* EXERCISE MATERIAL *
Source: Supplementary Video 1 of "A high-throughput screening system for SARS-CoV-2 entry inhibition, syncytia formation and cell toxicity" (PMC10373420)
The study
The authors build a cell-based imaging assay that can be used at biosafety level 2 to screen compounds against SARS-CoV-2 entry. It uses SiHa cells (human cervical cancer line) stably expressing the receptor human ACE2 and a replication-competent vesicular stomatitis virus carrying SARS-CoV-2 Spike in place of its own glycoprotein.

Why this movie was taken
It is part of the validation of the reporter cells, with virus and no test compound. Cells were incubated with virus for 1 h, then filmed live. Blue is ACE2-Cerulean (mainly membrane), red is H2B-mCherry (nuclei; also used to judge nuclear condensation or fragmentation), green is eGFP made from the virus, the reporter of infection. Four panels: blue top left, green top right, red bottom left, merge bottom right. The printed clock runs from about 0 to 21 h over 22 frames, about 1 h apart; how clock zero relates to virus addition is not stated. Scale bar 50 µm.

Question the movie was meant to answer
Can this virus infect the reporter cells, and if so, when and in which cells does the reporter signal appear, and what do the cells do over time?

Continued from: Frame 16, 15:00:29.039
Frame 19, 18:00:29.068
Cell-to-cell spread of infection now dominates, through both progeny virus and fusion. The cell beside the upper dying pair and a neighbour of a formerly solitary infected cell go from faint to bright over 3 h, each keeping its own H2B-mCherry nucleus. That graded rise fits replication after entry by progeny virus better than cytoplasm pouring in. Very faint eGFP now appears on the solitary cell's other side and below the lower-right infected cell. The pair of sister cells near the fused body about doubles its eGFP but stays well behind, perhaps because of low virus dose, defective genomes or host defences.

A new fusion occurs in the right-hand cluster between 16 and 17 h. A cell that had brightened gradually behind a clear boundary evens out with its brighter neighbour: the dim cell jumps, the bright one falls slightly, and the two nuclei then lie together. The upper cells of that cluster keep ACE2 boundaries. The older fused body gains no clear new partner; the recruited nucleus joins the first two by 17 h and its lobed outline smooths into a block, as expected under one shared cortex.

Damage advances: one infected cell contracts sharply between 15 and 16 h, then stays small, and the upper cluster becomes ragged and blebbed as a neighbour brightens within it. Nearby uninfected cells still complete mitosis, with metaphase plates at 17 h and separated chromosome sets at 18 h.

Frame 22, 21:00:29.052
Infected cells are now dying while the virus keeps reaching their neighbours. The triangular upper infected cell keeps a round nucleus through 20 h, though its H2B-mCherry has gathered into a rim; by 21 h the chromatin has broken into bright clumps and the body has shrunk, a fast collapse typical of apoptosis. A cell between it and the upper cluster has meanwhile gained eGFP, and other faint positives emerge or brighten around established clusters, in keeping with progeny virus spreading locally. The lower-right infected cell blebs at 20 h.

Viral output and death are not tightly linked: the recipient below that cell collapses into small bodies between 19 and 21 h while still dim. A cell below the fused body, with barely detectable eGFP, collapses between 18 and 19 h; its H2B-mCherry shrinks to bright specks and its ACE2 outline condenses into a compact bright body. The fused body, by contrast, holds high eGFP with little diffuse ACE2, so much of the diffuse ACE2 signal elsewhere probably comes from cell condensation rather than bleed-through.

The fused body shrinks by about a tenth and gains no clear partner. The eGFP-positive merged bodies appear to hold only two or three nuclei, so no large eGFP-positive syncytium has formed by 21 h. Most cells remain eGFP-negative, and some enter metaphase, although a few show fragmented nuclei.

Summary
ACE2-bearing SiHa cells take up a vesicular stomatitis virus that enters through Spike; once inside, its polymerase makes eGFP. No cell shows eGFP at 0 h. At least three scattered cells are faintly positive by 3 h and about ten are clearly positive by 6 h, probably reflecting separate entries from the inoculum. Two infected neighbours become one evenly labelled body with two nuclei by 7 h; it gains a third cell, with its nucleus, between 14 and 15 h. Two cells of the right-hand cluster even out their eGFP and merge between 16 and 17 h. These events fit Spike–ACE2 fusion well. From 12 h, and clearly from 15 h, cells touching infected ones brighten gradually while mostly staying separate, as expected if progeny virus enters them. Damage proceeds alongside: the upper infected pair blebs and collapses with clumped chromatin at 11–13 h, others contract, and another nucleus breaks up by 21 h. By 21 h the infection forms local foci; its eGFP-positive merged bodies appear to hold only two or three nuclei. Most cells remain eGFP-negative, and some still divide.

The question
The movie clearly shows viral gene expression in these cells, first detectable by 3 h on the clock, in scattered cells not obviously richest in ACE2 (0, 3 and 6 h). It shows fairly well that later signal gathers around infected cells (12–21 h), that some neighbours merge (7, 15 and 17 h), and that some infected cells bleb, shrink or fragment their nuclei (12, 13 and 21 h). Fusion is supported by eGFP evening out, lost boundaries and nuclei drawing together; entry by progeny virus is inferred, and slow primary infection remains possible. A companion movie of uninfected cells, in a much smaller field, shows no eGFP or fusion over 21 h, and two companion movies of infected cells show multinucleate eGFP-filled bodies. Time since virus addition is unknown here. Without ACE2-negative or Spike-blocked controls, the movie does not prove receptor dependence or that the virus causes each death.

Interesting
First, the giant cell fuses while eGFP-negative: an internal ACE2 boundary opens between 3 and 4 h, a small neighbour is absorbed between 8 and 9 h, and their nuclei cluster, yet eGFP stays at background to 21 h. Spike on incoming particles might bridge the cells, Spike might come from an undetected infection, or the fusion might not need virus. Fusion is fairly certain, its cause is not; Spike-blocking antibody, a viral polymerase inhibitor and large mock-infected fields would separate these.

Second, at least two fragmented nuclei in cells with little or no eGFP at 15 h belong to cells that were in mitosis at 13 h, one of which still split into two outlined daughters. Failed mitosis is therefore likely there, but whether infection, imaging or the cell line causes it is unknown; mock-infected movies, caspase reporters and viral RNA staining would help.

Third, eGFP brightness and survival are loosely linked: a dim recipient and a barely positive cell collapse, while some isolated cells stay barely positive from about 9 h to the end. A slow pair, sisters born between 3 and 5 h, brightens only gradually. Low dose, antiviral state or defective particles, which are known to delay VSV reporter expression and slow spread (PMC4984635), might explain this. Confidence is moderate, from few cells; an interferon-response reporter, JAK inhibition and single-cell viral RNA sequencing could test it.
* * *
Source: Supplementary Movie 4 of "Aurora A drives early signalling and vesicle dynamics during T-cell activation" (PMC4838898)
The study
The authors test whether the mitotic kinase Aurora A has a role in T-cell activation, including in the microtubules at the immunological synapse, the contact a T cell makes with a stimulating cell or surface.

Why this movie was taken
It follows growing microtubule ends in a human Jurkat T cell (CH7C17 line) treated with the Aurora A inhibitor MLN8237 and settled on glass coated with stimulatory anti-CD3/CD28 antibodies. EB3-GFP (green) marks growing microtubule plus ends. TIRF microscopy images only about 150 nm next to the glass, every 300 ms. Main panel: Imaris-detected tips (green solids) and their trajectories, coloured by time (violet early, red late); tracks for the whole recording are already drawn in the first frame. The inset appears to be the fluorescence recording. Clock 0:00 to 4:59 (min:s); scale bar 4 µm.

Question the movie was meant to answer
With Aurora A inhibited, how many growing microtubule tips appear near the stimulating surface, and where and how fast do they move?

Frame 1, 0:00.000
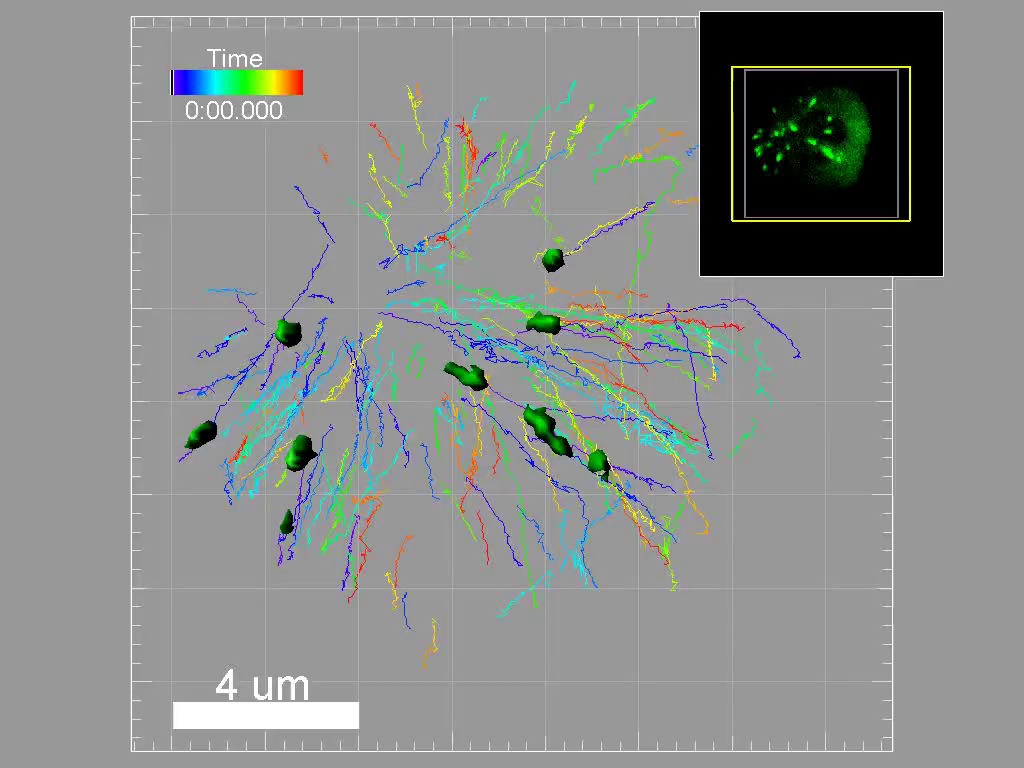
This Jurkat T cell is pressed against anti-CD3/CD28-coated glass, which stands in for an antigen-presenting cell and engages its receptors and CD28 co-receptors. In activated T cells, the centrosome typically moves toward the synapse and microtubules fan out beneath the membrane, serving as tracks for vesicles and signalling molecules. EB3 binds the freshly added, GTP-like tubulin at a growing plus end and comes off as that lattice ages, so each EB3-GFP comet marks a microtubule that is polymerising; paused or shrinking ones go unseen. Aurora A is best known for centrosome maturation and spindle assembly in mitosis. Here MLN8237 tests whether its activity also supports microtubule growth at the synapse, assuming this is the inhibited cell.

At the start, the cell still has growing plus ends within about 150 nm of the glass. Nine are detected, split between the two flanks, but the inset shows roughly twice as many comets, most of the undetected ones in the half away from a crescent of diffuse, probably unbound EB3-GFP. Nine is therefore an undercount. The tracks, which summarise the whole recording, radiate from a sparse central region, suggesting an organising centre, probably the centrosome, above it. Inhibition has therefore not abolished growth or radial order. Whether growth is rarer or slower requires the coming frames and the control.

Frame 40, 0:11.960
--
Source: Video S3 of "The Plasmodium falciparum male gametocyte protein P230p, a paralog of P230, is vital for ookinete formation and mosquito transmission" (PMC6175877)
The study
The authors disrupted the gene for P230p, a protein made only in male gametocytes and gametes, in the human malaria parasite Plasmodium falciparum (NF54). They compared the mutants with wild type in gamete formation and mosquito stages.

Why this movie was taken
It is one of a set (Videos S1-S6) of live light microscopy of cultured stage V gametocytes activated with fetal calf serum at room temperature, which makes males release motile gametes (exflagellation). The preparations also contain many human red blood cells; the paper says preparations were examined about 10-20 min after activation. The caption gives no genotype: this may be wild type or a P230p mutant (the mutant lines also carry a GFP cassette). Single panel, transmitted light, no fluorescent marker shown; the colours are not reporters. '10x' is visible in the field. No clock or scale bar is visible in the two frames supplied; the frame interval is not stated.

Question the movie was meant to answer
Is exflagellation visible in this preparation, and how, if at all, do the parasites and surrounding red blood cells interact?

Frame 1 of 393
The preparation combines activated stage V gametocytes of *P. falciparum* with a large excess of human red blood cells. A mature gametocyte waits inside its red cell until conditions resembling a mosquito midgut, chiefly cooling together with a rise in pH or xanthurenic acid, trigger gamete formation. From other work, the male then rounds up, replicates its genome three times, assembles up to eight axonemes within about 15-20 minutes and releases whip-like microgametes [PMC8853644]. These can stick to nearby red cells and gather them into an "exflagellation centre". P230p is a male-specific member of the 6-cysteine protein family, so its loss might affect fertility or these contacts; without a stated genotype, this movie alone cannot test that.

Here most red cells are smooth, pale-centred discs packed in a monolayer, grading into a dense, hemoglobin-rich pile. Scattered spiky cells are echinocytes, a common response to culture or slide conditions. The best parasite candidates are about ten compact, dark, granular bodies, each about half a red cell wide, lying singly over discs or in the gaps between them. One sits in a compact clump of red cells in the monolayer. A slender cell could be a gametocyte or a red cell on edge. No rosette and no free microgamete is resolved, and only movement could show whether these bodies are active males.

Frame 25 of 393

* PROBLEM TO WORK ON *
Taking the entries above, restate exactly those lines that fall between the line with "Source: Supplementary Video" and the line with "Continued from: Frame 16, 15:00:29.039", keeping both of those lines too.

* WRITTEN ANSWER *
Source: Supplementary Video 1 of "A high-throughput screening system for SARS-CoV-2 entry inhibition, syncytia formation and cell toxicity" (PMC10373420)
The study
The authors build a cell-based imaging assay that can be used at biosafety level 2 to screen compounds against SARS-CoV-2 entry. It uses SiHa cells (human cervical cancer line) stably expressing the receptor human ACE2 and a replication-competent vesicular stomatitis virus carrying SARS-CoV-2 Spike in place of its own glycoprotein.

Why this movie was taken
It is part of the validation of the reporter cells, with virus and no test compound. Cells were incubated with virus for 1 h, then filmed live. Blue is ACE2-Cerulean (mainly membrane), red is H2B-mCherry (nuclei; also used to judge nuclear condensation or fragmentation), green is eGFP made from the virus, the reporter of infection. Four panels: blue top left, green top right, red bottom left, merge bottom right. The printed clock runs from about 0 to 21 h over 22 frames, about 1 h apart; how clock zero relates to virus addition is not stated. Scale bar 50 µm.

Question the movie was meant to answer
Can this virus infect the reporter cells, and if so, when and in which cells does the reporter signal appear, and what do the cells do over time?

Continued from: Frame 16, 15:00:29.039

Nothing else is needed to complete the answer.